The pro-abortion advocates also relied on an utterly false historical argument, claiming that in common law it was a recognized right for woman to terminate a pregnancy prior to quickening. That is completely bogus, and was comprehensively refuted by an excellent amicus brief by John Finnis and Robert George. They also made a patently false argument about the abortion laws of other countries, maintaining that other countries broadly allow abortion up to viability.
Reading the Tea Leaves
There is reason to be somewhat optimistic. It seems clear that three justices (Thomas, Alito and Kavanagh) were leaning towards overruling Roe/Casey and returning the ability to regulate abortion to the states. At least four justices (those three plus the Chief Justice) were inclined to find a way to uphold the Mississippi law, whether or not Roe/Casey were overruled. Justices Barret and Gorsuch were relatively quiet, but it seems likely that they will find a way to uphold the law and overturn Roe/Casey at some way.

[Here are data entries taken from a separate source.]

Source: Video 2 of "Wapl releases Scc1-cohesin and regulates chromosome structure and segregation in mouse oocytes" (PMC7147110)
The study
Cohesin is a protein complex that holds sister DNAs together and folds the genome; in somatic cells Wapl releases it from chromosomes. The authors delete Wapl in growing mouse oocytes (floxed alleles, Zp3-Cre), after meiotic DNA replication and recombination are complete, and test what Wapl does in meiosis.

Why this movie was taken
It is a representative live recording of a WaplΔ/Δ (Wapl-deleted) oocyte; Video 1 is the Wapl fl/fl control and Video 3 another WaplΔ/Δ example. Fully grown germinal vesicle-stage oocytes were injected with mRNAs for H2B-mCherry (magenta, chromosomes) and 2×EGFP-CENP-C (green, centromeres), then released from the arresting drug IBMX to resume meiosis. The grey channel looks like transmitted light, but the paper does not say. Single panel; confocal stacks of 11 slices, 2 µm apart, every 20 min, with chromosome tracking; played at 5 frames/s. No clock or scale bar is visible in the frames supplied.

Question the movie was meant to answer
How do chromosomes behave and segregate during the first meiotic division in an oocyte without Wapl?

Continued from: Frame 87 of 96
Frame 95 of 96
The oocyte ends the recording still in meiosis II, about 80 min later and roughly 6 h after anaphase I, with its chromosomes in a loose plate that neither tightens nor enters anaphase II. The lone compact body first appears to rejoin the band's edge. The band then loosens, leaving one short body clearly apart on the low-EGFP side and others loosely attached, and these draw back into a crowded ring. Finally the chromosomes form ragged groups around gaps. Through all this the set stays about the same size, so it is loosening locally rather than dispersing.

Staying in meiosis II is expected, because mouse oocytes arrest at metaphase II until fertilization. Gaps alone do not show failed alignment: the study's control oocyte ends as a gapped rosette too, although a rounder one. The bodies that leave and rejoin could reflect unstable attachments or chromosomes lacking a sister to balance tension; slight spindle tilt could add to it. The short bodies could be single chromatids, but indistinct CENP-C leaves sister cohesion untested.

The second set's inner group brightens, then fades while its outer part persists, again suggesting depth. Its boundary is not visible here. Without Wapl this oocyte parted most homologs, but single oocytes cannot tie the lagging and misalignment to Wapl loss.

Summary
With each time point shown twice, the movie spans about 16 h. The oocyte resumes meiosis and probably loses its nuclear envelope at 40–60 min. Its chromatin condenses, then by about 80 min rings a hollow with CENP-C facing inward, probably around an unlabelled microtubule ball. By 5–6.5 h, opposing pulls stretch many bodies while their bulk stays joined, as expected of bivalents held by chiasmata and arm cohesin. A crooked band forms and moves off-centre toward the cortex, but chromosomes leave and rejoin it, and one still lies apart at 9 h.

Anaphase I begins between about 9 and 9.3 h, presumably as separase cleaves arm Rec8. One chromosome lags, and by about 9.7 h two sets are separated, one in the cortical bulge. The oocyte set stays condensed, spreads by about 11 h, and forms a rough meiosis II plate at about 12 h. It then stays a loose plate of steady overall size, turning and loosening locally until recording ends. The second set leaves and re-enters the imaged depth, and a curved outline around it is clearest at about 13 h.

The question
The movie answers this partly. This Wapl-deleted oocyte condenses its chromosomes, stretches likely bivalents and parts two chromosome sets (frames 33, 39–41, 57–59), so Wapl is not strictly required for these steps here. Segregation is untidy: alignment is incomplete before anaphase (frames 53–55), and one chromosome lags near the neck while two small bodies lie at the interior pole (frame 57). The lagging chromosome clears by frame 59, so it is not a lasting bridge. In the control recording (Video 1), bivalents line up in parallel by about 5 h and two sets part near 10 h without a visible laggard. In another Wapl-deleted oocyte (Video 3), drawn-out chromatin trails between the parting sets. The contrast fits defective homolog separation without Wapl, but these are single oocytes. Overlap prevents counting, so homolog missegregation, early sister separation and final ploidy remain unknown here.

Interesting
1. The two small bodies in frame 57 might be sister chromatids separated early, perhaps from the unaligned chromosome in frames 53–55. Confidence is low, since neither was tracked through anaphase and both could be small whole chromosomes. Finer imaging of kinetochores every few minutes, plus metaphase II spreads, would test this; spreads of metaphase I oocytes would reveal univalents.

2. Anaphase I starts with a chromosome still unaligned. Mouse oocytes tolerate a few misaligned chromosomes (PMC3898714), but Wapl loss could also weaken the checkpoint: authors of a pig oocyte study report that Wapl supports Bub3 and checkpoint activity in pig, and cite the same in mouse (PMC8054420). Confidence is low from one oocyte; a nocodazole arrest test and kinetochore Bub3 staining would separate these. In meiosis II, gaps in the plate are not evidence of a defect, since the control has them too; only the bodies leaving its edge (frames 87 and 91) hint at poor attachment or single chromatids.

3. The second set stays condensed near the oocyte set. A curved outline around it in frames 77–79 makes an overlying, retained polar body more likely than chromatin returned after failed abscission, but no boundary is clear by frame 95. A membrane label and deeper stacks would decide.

That’s the good news. The bad news is that it’s hard to see from the oral argument where a majority of justices will find a common ground for a united decision. The danger is that there will be multiple splits of opinion, which will lead to even further doubt and uncertainty.
Obviously, we need to continue to pray for the Supreme Court, for wisdom and fortitude to do the right thing, and take a step towards giving true justice to unborn children by recognizing their humanity and their right to life and equal protection under the law.